[Exercise goal]
This exercise asks for every line of the material that contains the word "Question".

[Provided data]
-- Opening Marker --

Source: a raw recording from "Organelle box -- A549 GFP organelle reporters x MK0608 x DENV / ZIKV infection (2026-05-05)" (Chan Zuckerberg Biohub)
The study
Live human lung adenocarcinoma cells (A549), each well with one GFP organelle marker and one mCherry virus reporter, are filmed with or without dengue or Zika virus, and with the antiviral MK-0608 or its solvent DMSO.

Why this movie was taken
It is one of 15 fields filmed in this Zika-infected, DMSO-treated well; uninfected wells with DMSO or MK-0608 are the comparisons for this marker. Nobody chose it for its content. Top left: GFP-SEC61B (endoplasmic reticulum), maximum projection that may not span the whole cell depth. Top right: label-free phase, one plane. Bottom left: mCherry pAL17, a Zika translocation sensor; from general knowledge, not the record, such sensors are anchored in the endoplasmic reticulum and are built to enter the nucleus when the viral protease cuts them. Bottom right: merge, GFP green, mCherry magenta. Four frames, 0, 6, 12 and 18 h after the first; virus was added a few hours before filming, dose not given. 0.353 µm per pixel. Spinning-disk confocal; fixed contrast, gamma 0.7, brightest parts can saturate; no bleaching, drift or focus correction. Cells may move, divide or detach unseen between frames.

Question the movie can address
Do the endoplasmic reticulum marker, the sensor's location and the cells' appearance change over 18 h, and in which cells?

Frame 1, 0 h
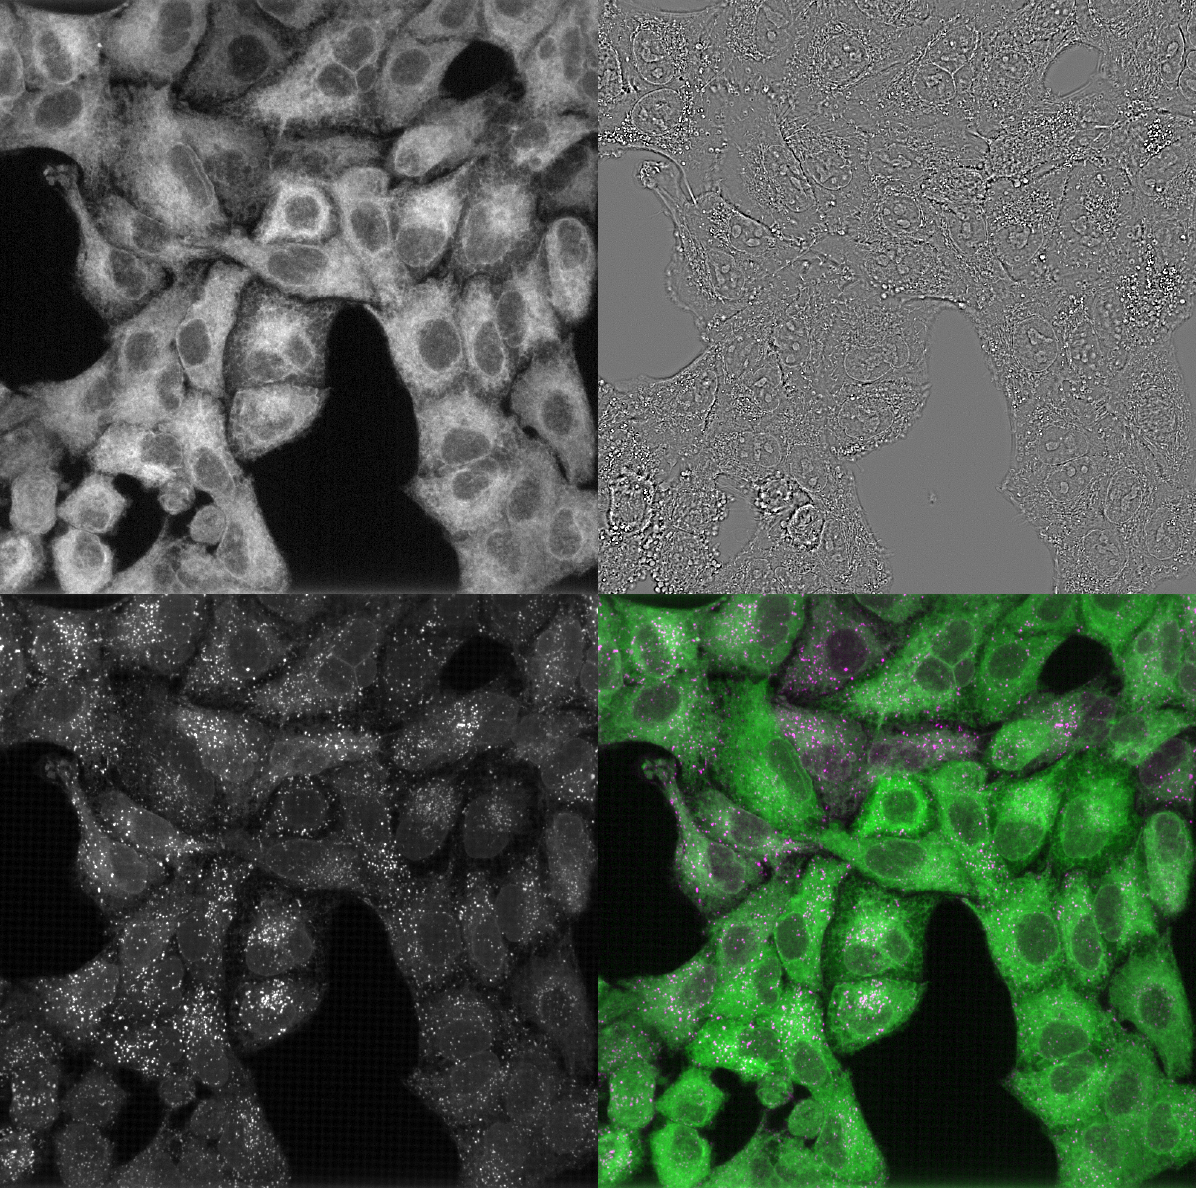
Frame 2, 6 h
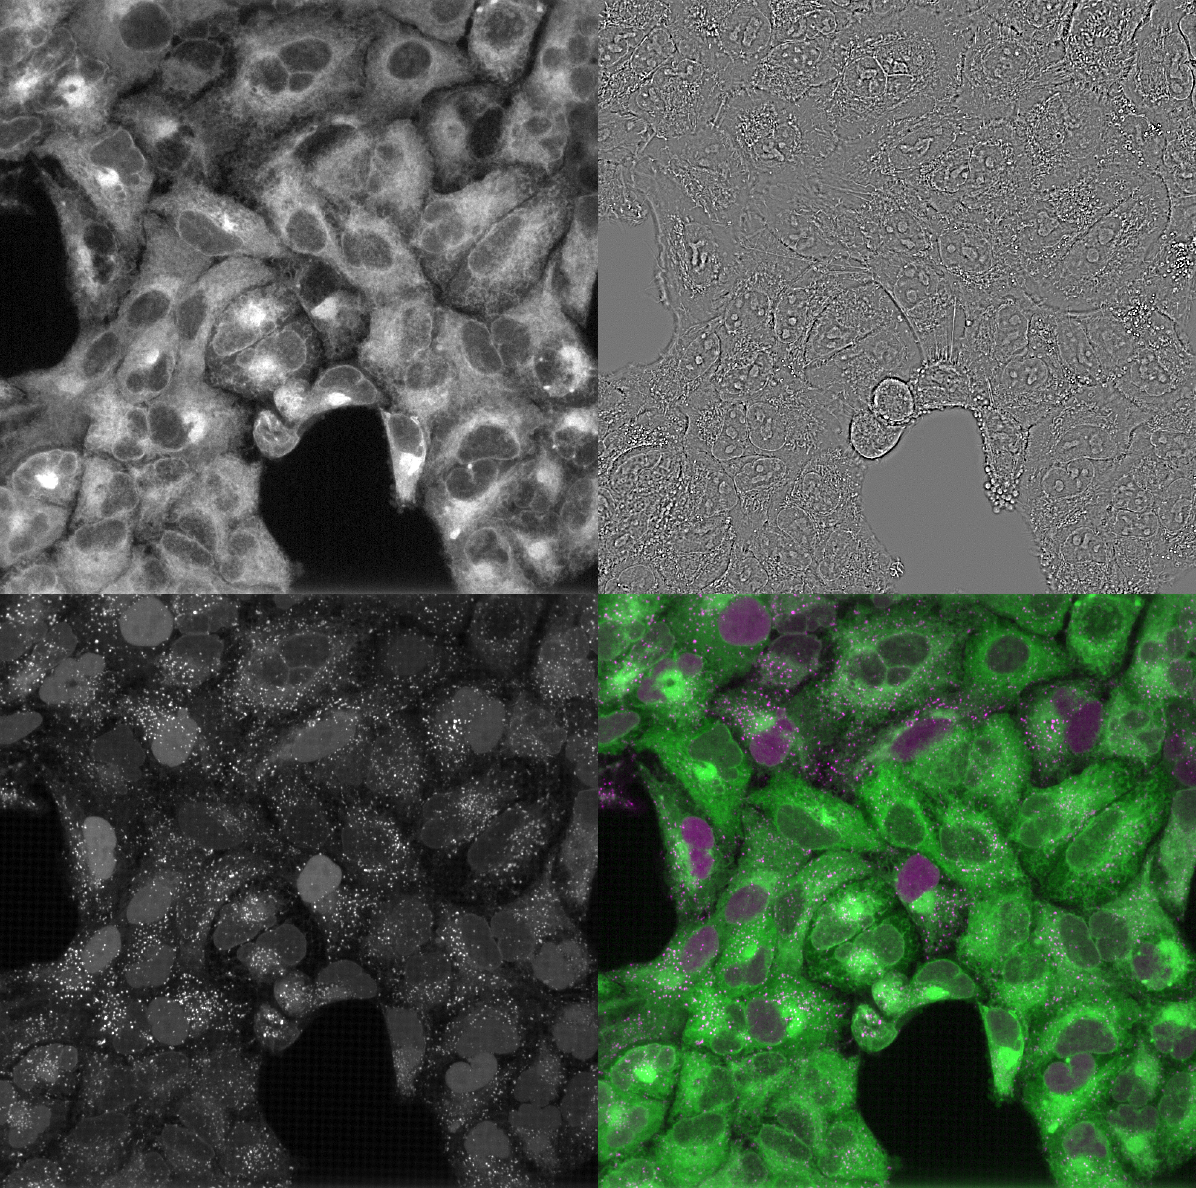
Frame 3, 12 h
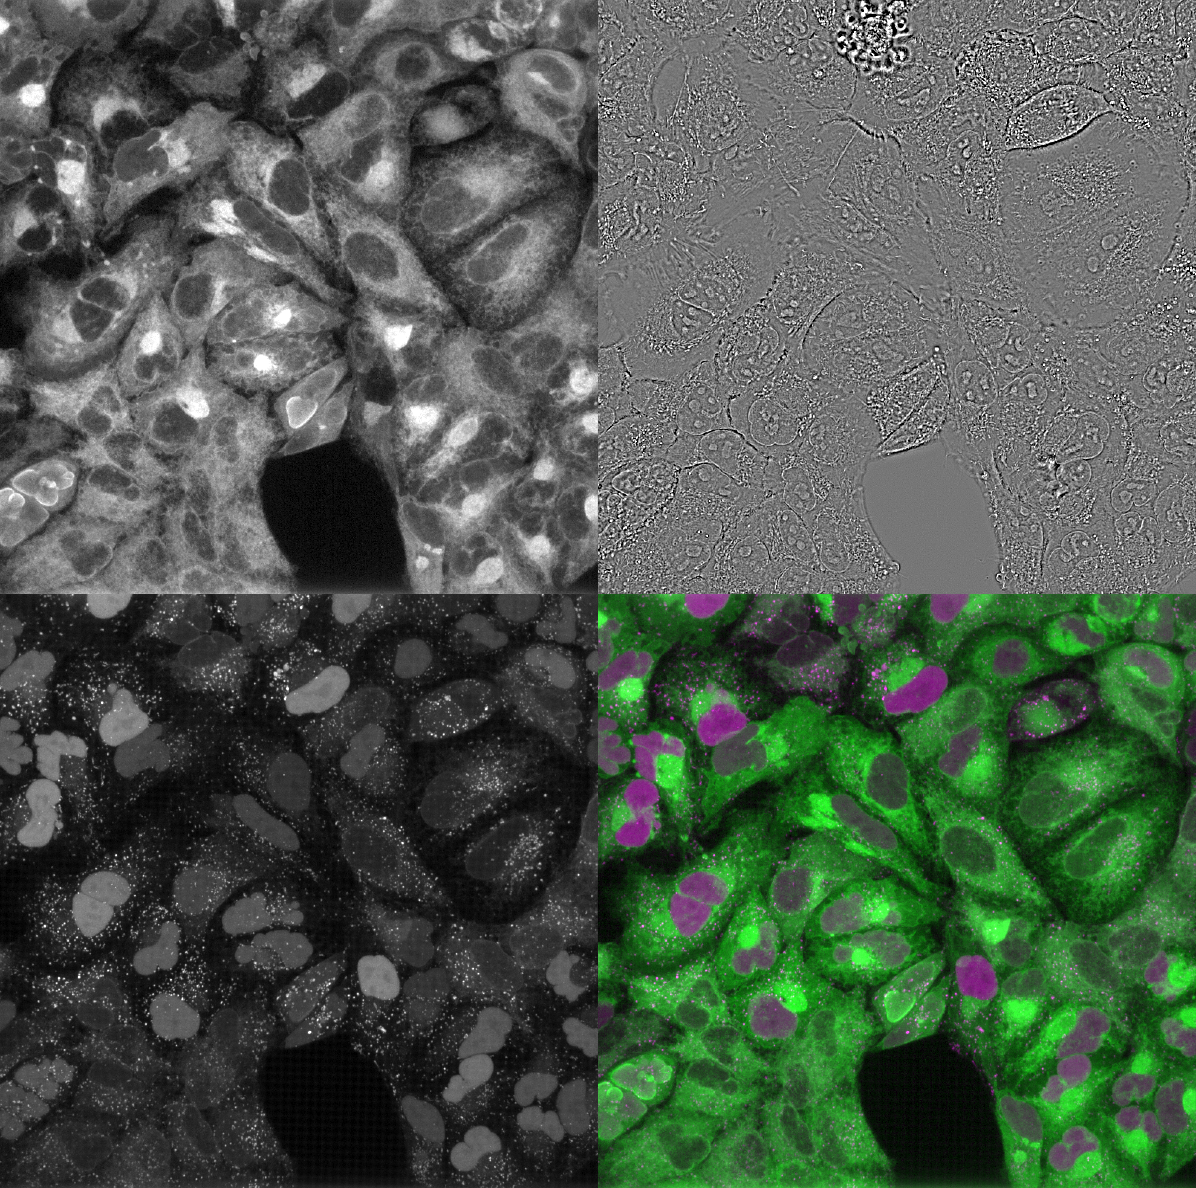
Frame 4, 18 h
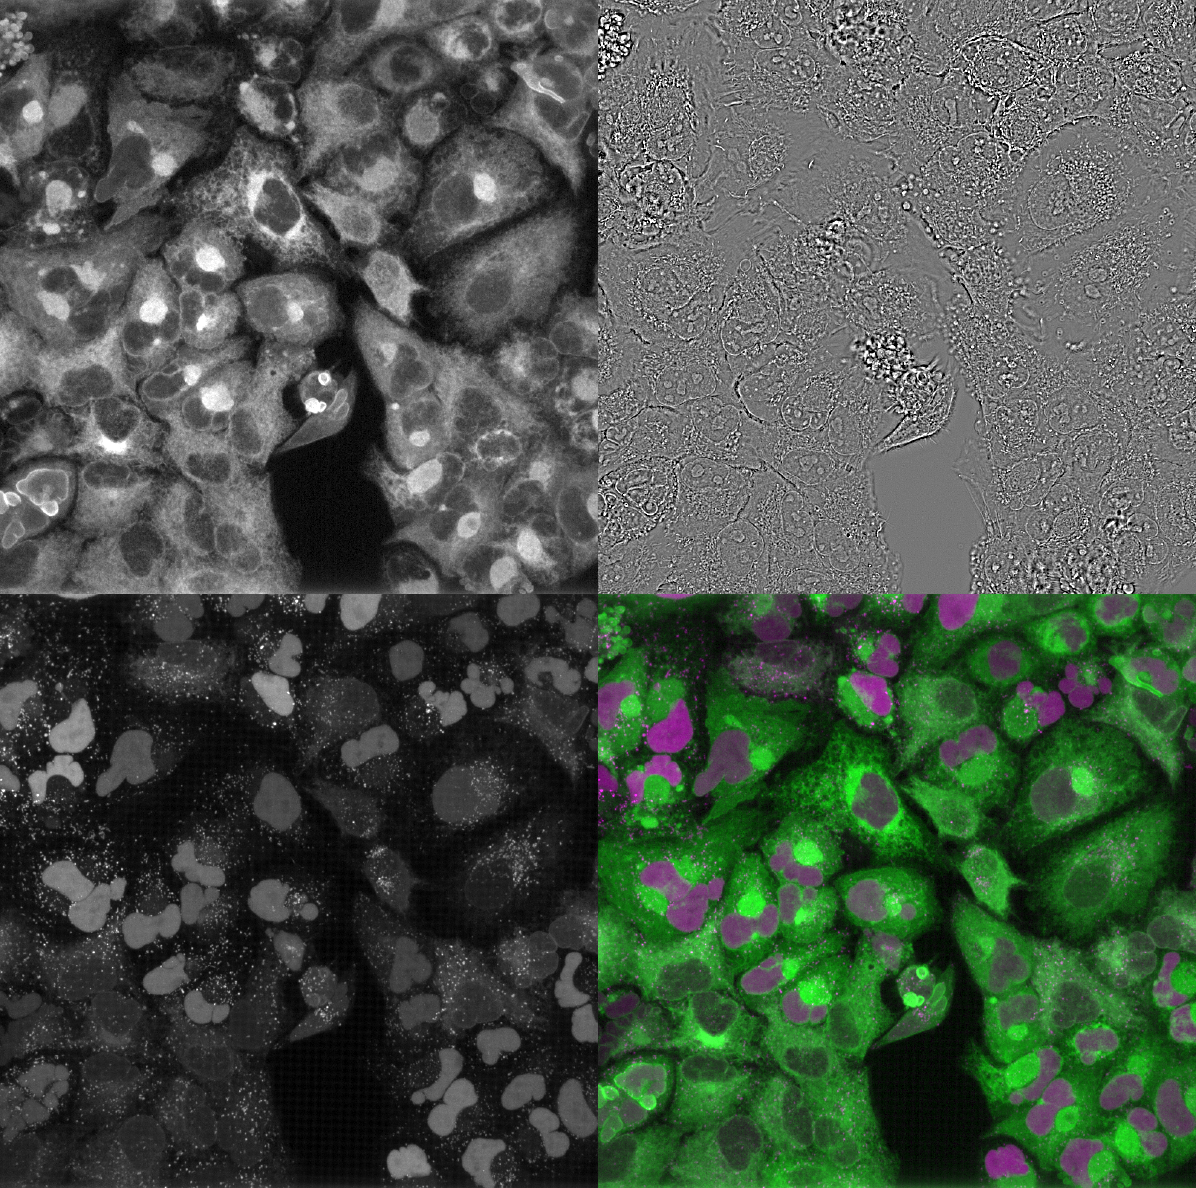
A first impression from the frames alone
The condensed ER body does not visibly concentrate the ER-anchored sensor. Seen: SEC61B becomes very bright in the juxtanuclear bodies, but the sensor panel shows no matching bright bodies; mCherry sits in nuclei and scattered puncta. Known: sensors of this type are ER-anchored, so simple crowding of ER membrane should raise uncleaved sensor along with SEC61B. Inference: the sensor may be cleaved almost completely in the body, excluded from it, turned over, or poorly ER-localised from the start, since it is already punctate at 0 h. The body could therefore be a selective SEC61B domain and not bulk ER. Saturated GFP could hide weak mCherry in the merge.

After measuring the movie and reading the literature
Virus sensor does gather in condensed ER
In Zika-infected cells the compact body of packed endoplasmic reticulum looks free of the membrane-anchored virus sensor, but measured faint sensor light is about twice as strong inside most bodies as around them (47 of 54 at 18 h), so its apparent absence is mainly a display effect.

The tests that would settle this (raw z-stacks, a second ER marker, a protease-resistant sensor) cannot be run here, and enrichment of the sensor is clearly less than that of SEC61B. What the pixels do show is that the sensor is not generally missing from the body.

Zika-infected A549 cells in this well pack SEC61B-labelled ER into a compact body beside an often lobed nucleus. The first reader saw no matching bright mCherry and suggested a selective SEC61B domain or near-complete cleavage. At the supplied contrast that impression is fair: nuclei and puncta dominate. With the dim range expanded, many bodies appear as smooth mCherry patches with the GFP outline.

-- Closing Marker --
-- Opening Marker --

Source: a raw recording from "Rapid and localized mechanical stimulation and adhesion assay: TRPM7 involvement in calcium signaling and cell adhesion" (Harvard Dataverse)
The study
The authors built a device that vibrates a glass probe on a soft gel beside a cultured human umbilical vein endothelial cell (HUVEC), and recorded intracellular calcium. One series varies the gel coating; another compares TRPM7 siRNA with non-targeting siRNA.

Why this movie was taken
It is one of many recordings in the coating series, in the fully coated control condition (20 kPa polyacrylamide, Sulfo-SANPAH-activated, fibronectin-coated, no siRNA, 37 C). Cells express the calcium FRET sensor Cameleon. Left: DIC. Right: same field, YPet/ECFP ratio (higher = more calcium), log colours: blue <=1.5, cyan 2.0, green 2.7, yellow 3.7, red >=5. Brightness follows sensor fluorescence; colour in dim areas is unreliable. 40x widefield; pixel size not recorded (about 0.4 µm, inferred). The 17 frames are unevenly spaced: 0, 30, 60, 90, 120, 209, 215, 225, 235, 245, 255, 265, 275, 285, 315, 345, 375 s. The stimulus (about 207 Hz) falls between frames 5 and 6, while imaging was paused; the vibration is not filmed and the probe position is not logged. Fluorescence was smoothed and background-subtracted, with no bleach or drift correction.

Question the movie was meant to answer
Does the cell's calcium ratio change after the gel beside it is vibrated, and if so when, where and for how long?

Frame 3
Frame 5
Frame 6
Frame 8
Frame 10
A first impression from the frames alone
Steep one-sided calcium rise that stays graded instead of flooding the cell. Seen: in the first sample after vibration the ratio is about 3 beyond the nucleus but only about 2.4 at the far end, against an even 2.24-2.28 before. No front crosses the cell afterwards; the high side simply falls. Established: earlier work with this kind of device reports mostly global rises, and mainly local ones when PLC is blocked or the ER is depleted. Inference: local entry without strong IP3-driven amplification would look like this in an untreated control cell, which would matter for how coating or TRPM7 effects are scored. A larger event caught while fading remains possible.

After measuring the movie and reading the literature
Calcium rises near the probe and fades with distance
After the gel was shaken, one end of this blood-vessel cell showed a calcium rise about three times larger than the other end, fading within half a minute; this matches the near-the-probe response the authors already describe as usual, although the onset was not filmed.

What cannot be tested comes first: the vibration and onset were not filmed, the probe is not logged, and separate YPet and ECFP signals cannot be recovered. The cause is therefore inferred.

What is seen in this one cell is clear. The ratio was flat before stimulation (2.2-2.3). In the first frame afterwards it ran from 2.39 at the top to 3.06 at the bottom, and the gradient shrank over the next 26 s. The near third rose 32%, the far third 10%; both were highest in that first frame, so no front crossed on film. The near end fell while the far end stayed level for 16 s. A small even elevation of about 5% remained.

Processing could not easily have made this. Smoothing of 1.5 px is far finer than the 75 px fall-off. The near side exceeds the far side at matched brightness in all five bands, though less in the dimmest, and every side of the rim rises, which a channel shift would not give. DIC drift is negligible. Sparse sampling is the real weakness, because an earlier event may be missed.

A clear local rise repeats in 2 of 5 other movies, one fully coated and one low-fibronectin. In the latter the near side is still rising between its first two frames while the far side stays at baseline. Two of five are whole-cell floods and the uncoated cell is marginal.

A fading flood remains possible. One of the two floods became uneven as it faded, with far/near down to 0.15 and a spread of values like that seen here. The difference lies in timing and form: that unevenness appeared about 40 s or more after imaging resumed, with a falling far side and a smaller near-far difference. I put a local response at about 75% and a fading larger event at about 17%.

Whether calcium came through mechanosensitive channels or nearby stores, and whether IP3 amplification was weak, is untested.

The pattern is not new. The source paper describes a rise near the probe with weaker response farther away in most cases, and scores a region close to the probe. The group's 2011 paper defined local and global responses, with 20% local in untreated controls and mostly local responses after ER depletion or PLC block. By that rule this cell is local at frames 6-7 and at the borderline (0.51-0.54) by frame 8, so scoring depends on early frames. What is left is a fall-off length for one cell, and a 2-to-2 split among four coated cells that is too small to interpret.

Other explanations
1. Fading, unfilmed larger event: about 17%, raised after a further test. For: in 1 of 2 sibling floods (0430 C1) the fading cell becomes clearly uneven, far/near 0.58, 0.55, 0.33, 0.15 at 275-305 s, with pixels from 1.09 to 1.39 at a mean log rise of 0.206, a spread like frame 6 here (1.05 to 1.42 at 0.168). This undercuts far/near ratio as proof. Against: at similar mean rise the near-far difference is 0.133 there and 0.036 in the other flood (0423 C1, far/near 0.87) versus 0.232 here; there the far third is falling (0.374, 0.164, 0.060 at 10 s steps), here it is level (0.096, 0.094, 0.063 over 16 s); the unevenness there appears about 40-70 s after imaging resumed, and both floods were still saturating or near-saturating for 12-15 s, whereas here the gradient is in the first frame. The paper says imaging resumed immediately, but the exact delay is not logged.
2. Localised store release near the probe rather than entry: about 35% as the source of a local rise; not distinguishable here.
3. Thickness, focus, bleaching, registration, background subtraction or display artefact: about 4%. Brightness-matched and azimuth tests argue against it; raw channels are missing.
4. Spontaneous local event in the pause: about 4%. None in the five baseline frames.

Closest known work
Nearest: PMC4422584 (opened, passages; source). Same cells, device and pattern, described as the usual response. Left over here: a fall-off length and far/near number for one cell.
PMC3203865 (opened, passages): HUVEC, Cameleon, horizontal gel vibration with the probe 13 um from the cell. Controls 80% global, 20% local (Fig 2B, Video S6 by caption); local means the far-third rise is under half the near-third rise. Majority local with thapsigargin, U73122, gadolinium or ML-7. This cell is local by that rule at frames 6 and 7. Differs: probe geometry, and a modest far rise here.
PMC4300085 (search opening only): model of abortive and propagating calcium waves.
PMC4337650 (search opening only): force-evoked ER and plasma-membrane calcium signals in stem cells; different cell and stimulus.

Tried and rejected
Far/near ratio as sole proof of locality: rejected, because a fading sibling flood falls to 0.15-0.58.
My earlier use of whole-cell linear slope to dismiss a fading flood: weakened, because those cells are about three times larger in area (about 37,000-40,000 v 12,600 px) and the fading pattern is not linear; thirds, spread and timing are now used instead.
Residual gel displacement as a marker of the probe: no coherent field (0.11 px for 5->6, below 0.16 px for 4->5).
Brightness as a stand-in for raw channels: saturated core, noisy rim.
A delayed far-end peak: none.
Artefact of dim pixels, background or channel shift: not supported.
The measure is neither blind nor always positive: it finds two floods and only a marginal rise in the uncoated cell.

-- Closing Marker --

[Solution for this exercise]
Question the movie can address
Question the movie was meant to answer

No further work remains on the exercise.